08 agosto 2018 13:27

TEATRO E CULTURA ROVIGO

Il festival dei record: 511 compagnie vogliono esserci

Torna il Festival Opera Prima, dal 13 al 16 settembre


ROVIGO – Torna a Rovigo, dal 13 al 16 settembre, il Festival Opera Prima, dedicato al teatro, soprattutto sperimentale. E torna immediatamente col botto, con una adesione che ha colpito anche i più ottimisti: basti pensare quanti hanno risposto alla cosiddetta “call”, ossia al bando per individuare gli artisti interessati a partecipare. I numeri sono incredibili. Sono 511 infatti gli aspiranti partecipanti, tra questi ben 62 compagnie teatrali provenienti dall’estero. Più che di soddisfazione, da parte degli organizzatori, doveroso parlare di entusiasmo e grande gioia.

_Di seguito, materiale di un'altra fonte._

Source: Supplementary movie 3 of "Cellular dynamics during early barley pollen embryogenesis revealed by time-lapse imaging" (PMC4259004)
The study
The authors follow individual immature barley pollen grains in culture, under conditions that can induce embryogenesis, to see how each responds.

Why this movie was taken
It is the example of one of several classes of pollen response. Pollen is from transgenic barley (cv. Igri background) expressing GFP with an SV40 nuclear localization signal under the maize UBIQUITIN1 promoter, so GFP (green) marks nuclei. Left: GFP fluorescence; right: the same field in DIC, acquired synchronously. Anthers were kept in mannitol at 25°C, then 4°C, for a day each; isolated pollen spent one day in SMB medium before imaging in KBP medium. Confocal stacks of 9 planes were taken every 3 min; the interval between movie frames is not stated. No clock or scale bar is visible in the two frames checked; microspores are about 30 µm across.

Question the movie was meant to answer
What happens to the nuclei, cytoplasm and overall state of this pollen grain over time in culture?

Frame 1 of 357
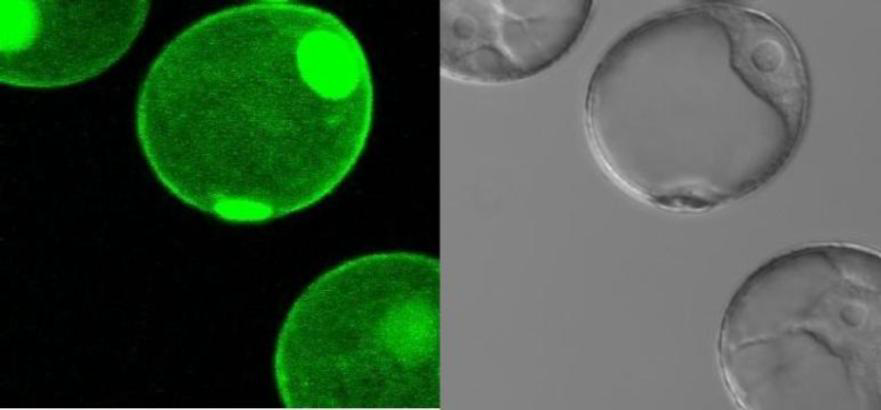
The central grain is a late microspore that still has a single nucleus, so first pollen mitosis probably lies ahead. NLS-GFP fills this large, rounded nucleus, which sits in a thick pocket of cytoplasm against the wall; DIC shows its prominent nucleolus, as expected of transcriptionally active interphase. A second bright patch, a thin lens in the wall well away from the nucleus, coincides in DIC with the germination pore. It is probably autofluorescence of the pore's thickened rim seen edge-on: other grains in this study show it as a hollow ring when the pore faces the viewer. A huge vacuole occupies most of the grain, pressing the remaining cytoplasm into a thin peripheral layer. The faint signal over the vacuole is probably cytoplasm and wall from other focal planes.

In normal barley development, the microspore divides asymmetrically into a large vegetative and a small generative cell. Mannitol starvation and cold can divert this programme: barley pollen embryogenesis begins with a symmetric division of either the microspore or the vegetative cell (PMC4493395).

The movie tests which fate follows: embryogenesis, pollen maturation, arrest or death. For now, retained nuclear GFP and an intact vacuole suggest a living grain. Neighbouring grains have cytoplasmic strands crossing their vacuoles, an organisation that this grain lacks in this plane.

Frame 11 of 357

“Siamo davvero sorpresi e felici del successo ottenuto dal bando – afferma Marina Carluccio, presidente dell’associazione Opera Prima – le 511 proposte ricevute ci dimostrano quanto sia viva la scena sperimentale italiana e internazionale e quanto ci sia bisogno di spazi e luoghi dediti alla sperimentazione dei linguaggi scenici. Siamo orgogliosi che il nostro festival possa tornare a essere uno di questi luoghi, proprio come era stato in passato”.

Di 511 compagnie totali che hanno sottoposto i loro lavori alla “call” sono state ben 62 quelle straniere: oltre ad artisti provenienti dall’Unione Europea, proposte sono giunte dagli Usa, dall’America Centrale, dalla Russia, dalla Cina, dalla Turchia, dall’India, da Israele, dall’Iran e dall’Armenia.

Il bando infatti era rivolto ai giovani gruppi o singoli artisti italiani, europei e internazionali dediti alla sperimentazione dei linguaggi scenici e alla ricerca teatrale. “Siamo davvero felici di questa grande partecipazione che va al di là delle aspettative – spiega l’assessore alla Cultura Alessandra Sguotti – Abbiamo creduto, voluto e sostenuto il ritorno del Festival Opera Prima e questa è la più bella testimonianza che ci conferma quanto abbiamo fatto bene”.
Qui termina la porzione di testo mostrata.